To (DI) Or Not To (DI), That Is The Question

Published date05 July 2021
Subject MatterEmployment and HR, Litigation, Mediation & Arbitration, Unfair/ Wrongful Dismissal, Employment Litigation/ Tribunals, Trials & Appeals & Compensation
Law FirmSKRINE
AuthorMs Selvamalar Alagaratnam and Adam Thye Yong Wei
A domestic inquiry ("DI") is an internal hearing conducted by the employer to provide an employee an opportunity to provide an explanation for misconduct alleged against the employee, before making a finding of guilt or otherwise. It is essentially a fact-finding exercise where there will be a prosecuting officer (usually a representative of the employer) and the accused employee, both of whom may call witnesses or produce documents before a panel or a single person who will decide whether the accused employee is guilty of the alleged misconduct.

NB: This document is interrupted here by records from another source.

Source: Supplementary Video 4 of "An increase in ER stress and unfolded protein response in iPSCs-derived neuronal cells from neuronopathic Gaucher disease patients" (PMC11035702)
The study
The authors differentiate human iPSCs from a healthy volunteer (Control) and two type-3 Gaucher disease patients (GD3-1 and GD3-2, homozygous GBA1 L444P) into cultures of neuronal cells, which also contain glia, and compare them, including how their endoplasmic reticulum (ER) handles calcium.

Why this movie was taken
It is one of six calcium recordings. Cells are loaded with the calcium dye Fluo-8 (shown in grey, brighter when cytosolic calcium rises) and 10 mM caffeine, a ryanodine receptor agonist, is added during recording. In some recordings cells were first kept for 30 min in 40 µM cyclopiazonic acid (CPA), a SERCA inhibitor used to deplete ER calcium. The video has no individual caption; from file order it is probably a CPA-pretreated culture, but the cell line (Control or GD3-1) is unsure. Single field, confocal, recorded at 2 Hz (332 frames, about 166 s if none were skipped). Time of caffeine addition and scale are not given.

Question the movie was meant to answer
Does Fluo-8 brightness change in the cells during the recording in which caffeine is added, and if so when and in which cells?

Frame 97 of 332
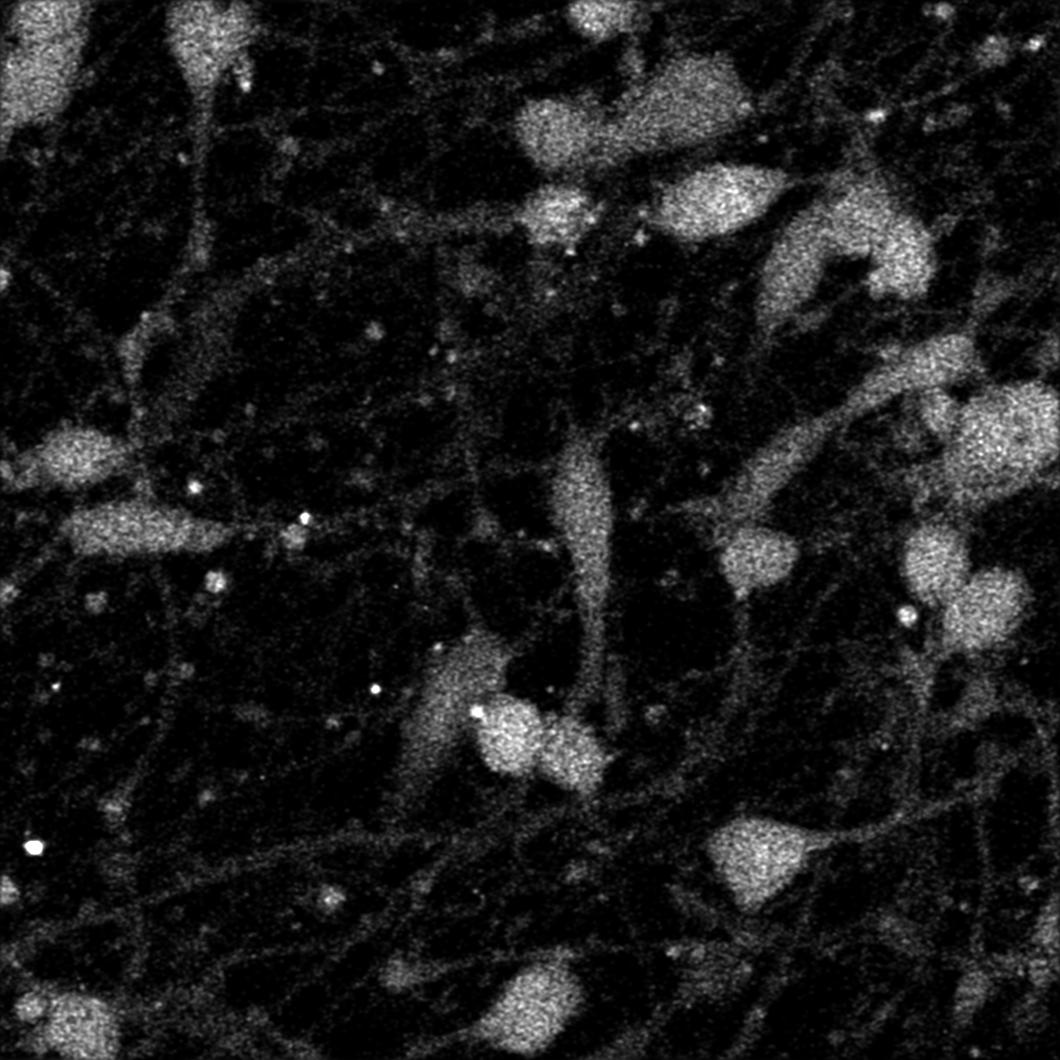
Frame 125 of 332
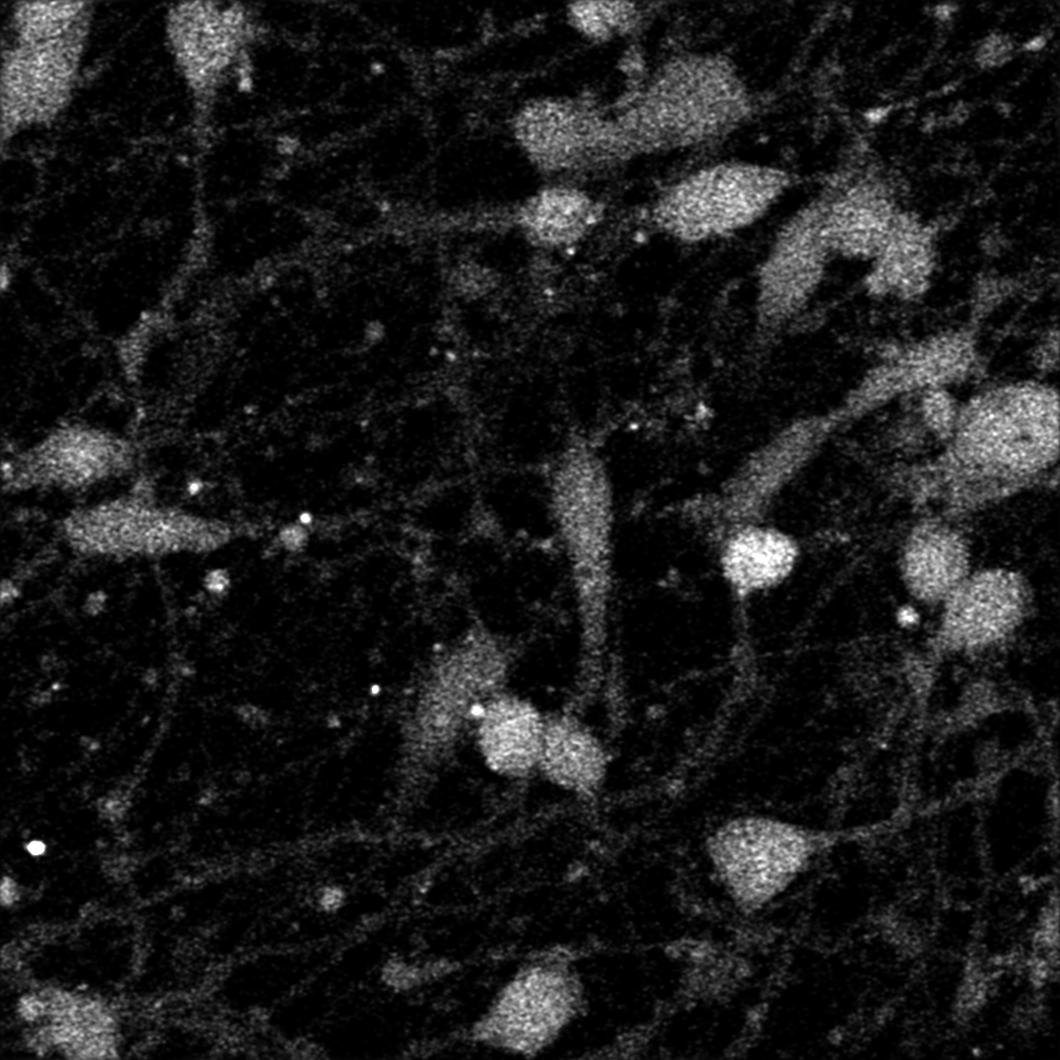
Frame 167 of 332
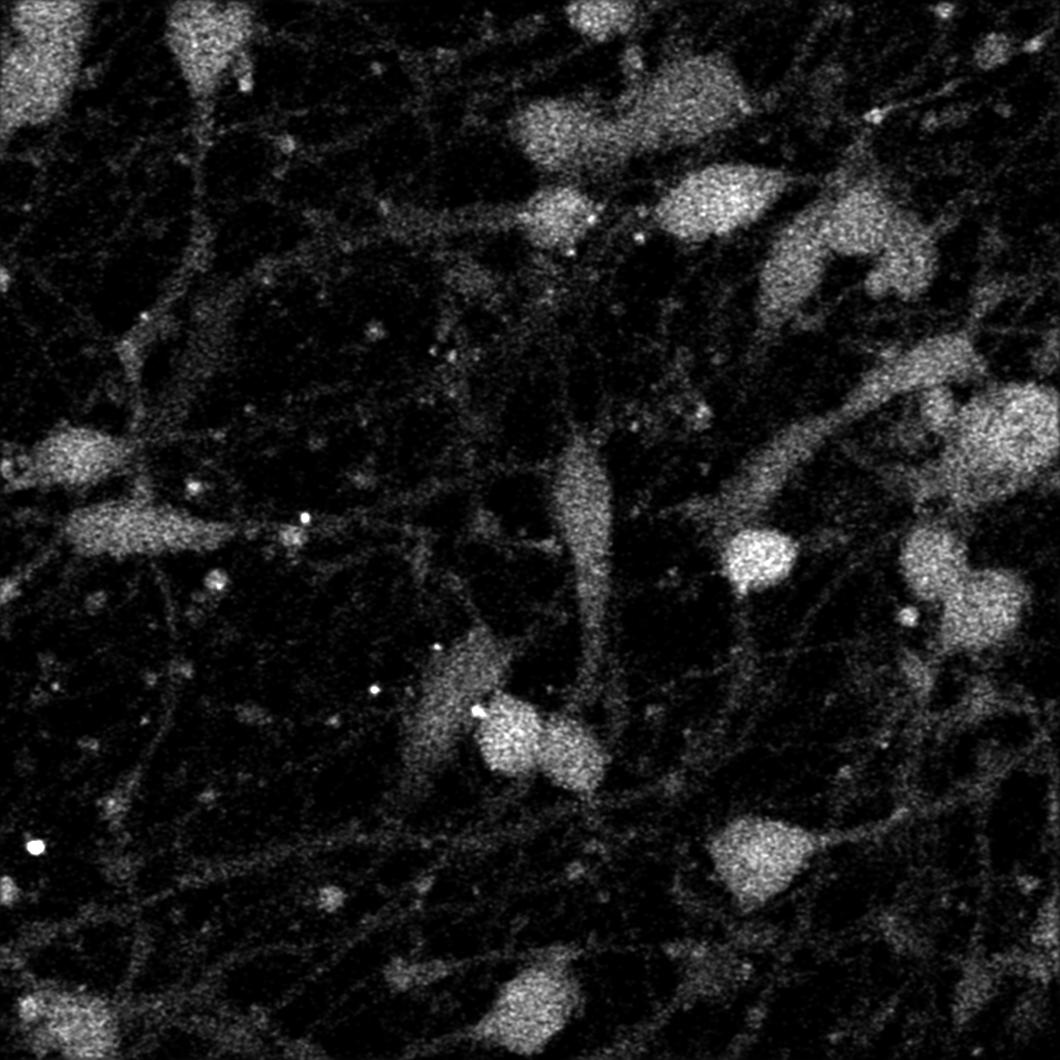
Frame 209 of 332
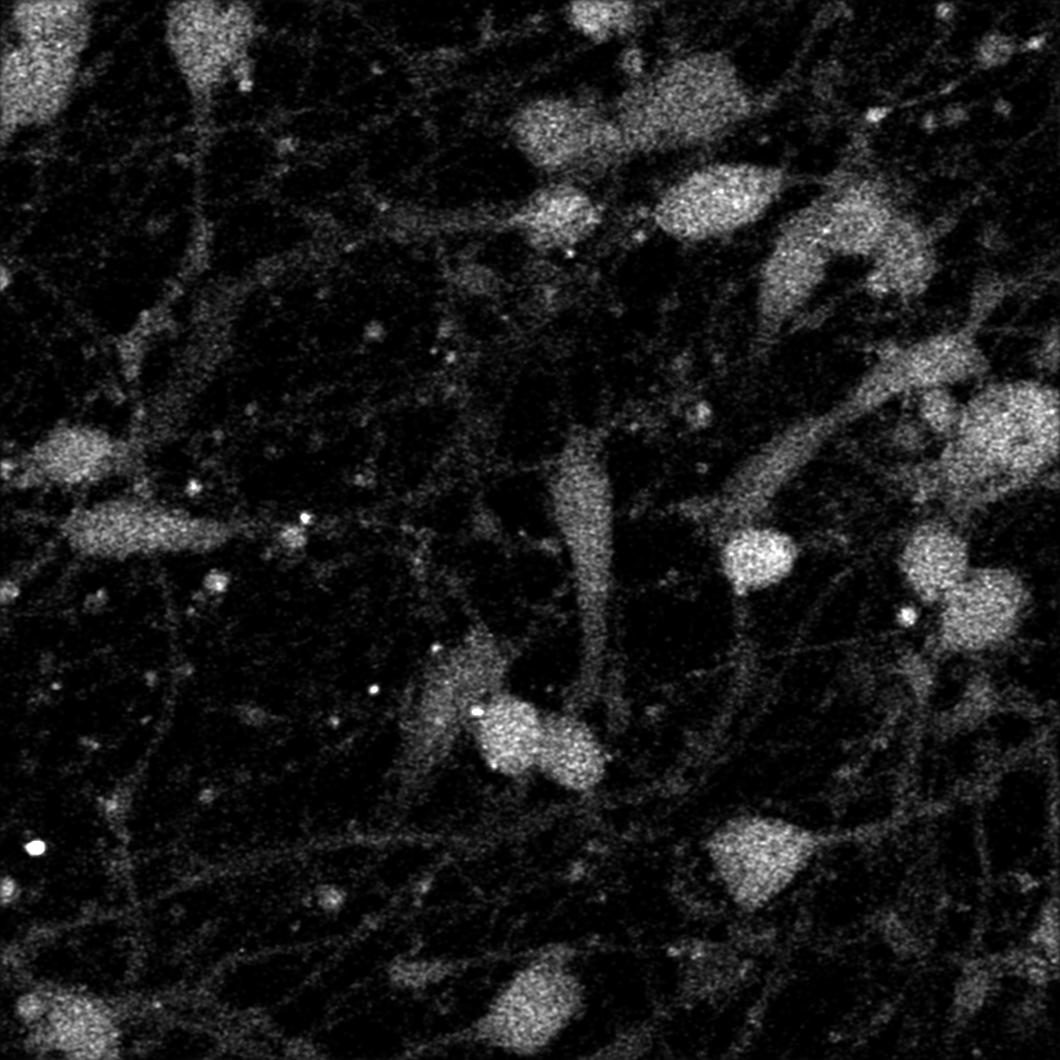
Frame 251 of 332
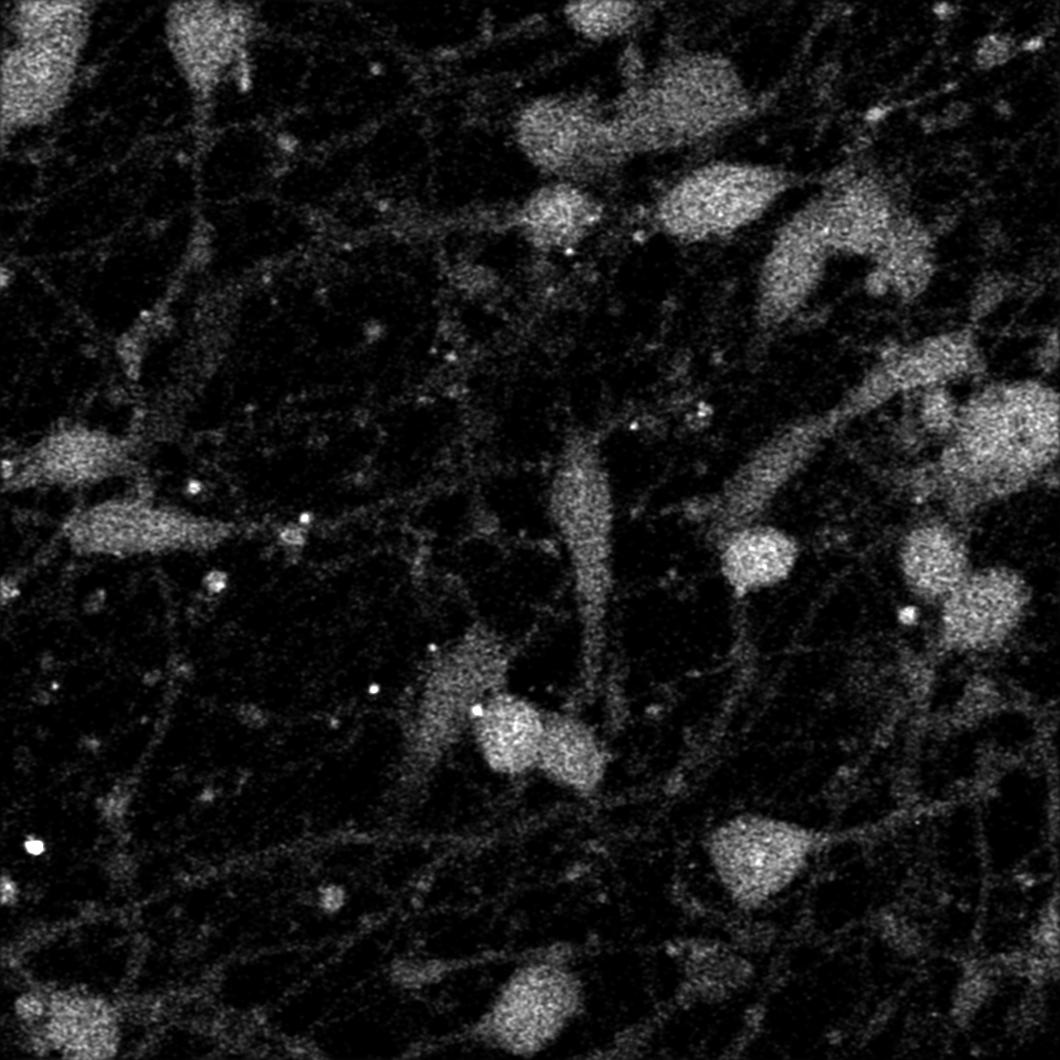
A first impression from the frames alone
A small soma builds calcium gradually and is still elevated about 100 s after its peak. The soma is at baseline in frame 86, clearly brighter in 105, brightest from about 123 to 142, and still above its starting level in 332 although its outline is unchanged. Notes give about 70% above start at the peak and about 30% at the end. A gradual rise, a plateau and a very slow decay do not suit a single spike. Sustained influx, store-operated entry after store depletion, poor clearance with SERCA blocked, or early loss of calcium control in a stressed cell are all possible. It is unusual because nearly every other cell under the same conditions stays flat.

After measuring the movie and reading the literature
One cell's slow calcium rise despite emptied stores
In one Gaucher patient culture whose internal calcium stores were meant to be emptied, 2 of 25 cells still produced a clear calcium rise, one of them late and long-lasting, and its slow fading is within the range of cells from the same patient line that did not get the store-emptying drug; the cause was not tested.

What cannot be decided comes first: there is no calcium-free, channel-block, no-caffeine or viability test and only about 5 s of baseline, so the cause of this rise is untested, and it is one cell in one field.

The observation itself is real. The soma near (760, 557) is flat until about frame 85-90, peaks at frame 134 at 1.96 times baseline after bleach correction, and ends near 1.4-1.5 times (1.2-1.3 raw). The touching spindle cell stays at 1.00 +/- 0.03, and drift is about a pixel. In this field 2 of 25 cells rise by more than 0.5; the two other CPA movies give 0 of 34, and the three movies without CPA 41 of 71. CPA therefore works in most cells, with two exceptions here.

The jurisprudence on the requirement (or otherwise) of holding a DI prior to the dismissal of an employee and on how the Industrial Court should approach the matter if a DI is held, has wound a long path in the past two decades. Some principles in relation to DI that were established over the years may be summarised as follows -
  1. The failure of an employer to hold a DI before dismissing its employee is not fatal as the omission is "curable" by the inquiry that the Industrial Court is statutorily required to perform. The Industrial Court is duty bound to determine on the merits, firstly, whether the misconduct complained of by the employer has been established, and secondly, whether the proven misconduct constitutes just cause or excuse for the dismissal (See Wong Yuen Hock v Syarikat Hong Leong Assurance Sdn Bhd (and Another Appeal) [1995] 3 CLJ 344; and Milan Auto Sdn Bhd v Wong Seh Yen [1995] 4 CLJ 449);
  1. The fact that an employer has conducted a DI which forms the basis for dismissing the employee is an entirely irrelevant consideration to the issue as to whether the employee had been dismissed with just cause or excuse. The findings of a DI are not binding as the matter is to be heard afresh by the Industrial Court. However, the Industrial Court may take into account the fact that a DI had been held when determining whether the employee was justly dismissed (See: Hong Leong Equipment Sdn Bhd v Liew Fook Chuan (and Another Appeal) [1996] 1 MLJ 481);
  1. If the Industrial Court finds that a valid DI had been held, it will then confine itself only to determining whether or not there was a prima facie case of misconduct justifying dismissal (See: Bumiputra Commerce Bank Bhd v Mahkamah Perusahaan Malaysia & Anor [2004] 7 CLJ 77; Multimedia Development Corporation Sdn Bhd v Clarence Augustine Tee Teck Huo [2018] 5 CLJ 570) and
  1. The Industrial Court would commit an error of law if it accepts or disregards the DI findings/notes produced in evidence when arriving at its conclusion on whether the dismissal was with just cause or excuse, without first determining whether the DI was validly held, and whether the DI notes were an accurate reflection of the evidence of witnesses (See: Bumiputra Commerce Bank (supra) and Multimedia Development Corporation (supra)).
LATEST DEVELOPMENT

Recently, the Court of Appeal in Lini Feinita binti Muhammad Feisol v Indah Water Konsortium Sdn Bhd [2021] 3 AMR 375, considered the question as to whether the Industrial Court is duty bound to consider the findings made by the DI panel when deciding whether the employee's dismissal was with just cause or excuse.